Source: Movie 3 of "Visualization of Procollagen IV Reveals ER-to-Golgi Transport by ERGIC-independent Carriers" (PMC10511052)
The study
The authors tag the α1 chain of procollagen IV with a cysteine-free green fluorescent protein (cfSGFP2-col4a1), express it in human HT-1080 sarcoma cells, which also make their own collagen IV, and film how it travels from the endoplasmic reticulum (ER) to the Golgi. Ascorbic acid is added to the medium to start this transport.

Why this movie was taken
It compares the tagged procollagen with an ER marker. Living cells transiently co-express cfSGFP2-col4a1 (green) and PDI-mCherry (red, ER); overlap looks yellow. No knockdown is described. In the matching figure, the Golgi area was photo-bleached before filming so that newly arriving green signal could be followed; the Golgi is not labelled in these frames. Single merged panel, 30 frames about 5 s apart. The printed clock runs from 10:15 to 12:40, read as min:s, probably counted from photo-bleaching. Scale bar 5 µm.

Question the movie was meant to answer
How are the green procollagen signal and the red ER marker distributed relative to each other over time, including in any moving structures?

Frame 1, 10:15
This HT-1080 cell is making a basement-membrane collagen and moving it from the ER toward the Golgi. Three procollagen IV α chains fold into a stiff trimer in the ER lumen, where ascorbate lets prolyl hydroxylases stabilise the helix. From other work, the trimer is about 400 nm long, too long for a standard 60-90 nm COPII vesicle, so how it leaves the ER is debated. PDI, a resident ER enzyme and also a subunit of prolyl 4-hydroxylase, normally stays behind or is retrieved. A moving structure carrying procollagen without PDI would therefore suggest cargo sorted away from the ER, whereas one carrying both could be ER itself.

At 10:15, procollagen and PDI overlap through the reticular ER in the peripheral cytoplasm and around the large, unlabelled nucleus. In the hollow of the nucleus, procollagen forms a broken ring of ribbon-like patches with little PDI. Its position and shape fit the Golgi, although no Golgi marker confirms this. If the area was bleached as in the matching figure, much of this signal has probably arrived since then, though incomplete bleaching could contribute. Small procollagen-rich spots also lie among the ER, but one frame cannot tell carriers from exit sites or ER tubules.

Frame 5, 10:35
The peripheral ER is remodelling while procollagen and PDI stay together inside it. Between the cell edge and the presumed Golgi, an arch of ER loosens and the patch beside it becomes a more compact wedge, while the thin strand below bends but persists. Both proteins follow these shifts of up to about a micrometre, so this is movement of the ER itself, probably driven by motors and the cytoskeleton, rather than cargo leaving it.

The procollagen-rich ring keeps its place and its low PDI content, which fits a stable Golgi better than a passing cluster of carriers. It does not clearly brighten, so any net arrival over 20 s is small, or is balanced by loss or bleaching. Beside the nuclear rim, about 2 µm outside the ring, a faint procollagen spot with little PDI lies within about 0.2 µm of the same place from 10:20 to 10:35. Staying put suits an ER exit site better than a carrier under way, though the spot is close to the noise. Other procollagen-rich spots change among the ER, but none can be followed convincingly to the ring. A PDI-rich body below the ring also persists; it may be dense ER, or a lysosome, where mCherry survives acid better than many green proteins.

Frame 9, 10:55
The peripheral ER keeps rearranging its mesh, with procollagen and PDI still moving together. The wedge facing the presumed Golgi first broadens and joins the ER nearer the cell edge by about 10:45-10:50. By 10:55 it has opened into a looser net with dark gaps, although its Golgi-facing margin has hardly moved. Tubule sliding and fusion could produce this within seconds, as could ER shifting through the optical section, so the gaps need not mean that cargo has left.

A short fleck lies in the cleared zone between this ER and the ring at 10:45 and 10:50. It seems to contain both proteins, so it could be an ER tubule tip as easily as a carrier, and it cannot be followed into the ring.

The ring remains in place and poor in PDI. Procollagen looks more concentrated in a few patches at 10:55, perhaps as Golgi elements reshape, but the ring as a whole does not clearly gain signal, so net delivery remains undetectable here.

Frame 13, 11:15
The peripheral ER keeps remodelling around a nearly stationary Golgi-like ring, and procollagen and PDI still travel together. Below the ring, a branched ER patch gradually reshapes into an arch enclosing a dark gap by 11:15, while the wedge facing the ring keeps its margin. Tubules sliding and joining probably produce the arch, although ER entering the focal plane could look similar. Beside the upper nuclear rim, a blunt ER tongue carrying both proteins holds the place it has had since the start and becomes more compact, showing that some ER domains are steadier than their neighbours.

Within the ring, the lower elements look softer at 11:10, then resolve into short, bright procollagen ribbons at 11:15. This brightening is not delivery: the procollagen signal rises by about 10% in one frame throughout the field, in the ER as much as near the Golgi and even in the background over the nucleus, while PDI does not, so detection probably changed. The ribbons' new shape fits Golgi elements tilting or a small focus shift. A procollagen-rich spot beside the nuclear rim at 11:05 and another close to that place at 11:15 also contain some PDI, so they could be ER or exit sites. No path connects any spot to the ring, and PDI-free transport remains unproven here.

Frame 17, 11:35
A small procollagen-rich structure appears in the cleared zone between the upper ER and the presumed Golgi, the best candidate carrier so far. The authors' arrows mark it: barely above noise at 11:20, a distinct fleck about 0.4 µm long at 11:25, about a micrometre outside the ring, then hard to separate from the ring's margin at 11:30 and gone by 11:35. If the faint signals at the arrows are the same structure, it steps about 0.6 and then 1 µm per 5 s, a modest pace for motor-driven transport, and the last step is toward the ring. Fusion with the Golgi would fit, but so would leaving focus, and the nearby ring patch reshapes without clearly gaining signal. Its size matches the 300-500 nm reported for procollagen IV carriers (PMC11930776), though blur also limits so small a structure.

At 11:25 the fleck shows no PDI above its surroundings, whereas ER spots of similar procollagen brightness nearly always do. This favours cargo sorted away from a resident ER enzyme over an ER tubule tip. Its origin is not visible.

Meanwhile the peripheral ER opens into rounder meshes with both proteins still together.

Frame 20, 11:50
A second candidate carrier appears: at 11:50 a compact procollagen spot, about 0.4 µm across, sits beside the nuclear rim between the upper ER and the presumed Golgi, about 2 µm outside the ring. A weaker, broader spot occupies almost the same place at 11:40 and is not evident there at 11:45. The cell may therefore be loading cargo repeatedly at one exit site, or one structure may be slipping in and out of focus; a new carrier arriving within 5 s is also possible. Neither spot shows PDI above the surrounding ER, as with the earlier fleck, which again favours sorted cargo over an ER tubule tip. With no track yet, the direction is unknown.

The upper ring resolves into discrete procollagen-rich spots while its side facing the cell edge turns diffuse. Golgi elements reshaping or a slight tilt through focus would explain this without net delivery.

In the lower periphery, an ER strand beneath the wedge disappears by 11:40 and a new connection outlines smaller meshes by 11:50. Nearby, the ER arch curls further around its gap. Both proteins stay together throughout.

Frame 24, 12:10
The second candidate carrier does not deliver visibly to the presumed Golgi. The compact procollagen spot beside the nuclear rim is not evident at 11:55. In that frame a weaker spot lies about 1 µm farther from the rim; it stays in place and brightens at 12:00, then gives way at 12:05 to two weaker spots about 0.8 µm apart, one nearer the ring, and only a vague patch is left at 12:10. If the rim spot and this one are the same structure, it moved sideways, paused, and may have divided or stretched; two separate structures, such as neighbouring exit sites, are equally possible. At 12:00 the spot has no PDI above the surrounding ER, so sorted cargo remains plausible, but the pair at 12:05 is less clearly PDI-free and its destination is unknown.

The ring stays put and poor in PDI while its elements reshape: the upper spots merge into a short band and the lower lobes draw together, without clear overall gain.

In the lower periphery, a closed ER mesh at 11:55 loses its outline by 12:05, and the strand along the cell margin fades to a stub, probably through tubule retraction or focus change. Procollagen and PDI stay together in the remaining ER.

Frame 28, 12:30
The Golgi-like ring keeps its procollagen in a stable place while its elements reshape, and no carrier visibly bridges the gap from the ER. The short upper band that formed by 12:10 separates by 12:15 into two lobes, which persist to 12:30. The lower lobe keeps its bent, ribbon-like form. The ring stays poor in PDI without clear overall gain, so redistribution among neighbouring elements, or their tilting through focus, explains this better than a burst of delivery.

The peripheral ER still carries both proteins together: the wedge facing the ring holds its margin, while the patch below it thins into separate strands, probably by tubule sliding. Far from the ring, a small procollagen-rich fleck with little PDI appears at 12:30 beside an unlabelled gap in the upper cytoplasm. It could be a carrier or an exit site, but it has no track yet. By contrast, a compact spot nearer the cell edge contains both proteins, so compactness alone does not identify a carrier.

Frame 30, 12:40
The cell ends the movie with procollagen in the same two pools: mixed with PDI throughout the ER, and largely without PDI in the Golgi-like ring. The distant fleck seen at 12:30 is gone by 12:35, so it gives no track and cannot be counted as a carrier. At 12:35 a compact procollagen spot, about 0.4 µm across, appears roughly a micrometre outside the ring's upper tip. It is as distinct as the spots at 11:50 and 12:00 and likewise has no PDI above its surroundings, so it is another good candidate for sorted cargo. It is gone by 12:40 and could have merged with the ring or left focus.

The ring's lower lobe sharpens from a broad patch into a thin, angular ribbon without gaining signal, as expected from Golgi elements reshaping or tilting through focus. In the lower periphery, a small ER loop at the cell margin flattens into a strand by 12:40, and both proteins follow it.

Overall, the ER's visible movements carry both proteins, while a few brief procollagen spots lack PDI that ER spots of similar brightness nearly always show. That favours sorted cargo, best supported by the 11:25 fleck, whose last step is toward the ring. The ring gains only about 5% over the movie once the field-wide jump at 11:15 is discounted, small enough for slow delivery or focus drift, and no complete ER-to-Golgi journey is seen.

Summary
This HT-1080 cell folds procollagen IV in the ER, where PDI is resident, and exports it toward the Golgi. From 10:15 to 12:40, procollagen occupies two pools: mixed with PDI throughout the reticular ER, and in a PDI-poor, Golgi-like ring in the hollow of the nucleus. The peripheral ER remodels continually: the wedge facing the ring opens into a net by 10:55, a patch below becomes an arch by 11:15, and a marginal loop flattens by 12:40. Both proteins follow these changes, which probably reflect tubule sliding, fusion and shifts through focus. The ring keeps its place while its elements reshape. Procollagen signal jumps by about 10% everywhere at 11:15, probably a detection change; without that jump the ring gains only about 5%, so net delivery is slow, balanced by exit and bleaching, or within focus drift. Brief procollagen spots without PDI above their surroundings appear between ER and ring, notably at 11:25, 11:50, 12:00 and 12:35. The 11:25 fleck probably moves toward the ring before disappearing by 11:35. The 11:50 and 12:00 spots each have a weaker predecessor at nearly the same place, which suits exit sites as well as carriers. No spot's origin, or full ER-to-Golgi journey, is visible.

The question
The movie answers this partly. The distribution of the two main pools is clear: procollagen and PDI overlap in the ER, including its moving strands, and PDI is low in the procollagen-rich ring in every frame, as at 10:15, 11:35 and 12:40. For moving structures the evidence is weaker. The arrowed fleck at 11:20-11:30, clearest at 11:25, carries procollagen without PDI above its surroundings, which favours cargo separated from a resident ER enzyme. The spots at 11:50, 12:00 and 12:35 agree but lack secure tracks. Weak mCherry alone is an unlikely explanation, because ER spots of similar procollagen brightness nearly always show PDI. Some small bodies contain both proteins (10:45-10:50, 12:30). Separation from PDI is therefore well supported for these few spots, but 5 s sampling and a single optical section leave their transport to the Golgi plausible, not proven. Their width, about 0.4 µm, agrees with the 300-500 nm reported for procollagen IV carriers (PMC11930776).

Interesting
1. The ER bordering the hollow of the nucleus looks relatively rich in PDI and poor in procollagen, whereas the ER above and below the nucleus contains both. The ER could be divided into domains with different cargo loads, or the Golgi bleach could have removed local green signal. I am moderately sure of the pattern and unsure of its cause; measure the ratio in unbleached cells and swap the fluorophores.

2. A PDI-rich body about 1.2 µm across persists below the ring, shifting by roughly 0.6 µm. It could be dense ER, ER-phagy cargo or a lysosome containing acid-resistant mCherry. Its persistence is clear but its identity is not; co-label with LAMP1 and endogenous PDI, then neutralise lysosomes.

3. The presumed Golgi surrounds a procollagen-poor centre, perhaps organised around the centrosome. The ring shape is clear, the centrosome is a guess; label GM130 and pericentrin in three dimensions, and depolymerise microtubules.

● **ASSIGNMENT**
Output the first line of the entries above and every line after it, exactly as written, ending with the line that contains "This HT-1080 cell is".

● **WORKED SOLUTION**
Source: Movie 3 of "Visualization of Procollagen IV Reveals ER-to-Golgi Transport by ERGIC-independent Carriers" (PMC10511052)
The study
The authors tag the α1 chain of procollagen IV with a cysteine-free green fluorescent protein (cfSGFP2-col4a1), express it in human HT-1080 sarcoma cells, which also make their own collagen IV, and film how it travels from the endoplasmic reticulum (ER) to the Golgi. Ascorbic acid is added to the medium to start this transport.

Why this movie was taken
It compares the tagged procollagen with an ER marker. Living cells transiently co-express cfSGFP2-col4a1 (green) and PDI-mCherry (red, ER); overlap looks yellow. No knockdown is described. In the matching figure, the Golgi area was photo-bleached before filming so that newly arriving green signal could be followed; the Golgi is not labelled in these frames. Single merged panel, 30 frames about 5 s apart. The printed clock runs from 10:15 to 12:40, read as min:s, probably counted from photo-bleaching. Scale bar 5 µm.

Question the movie was meant to answer
How are the green procollagen signal and the red ER marker distributed relative to each other over time, including in any moving structures?

Frame 1, 10:15
This HT-1080 cell is making a basement-membrane collagen and moving it from the ER toward the Golgi. Three procollagen IV α chains fold into a stiff trimer in the ER lumen, where ascorbate lets prolyl hydroxylases stabilise the helix. From other work, the trimer is about 400 nm long, too long for a standard 60-90 nm COPII vesicle, so how it leaves the ER is debated. PDI, a resident ER enzyme and also a subunit of prolyl 4-hydroxylase, normally stays behind or is retrieved. A moving structure carrying procollagen without PDI would therefore suggest cargo sorted away from the ER, whereas one carrying both could be ER itself.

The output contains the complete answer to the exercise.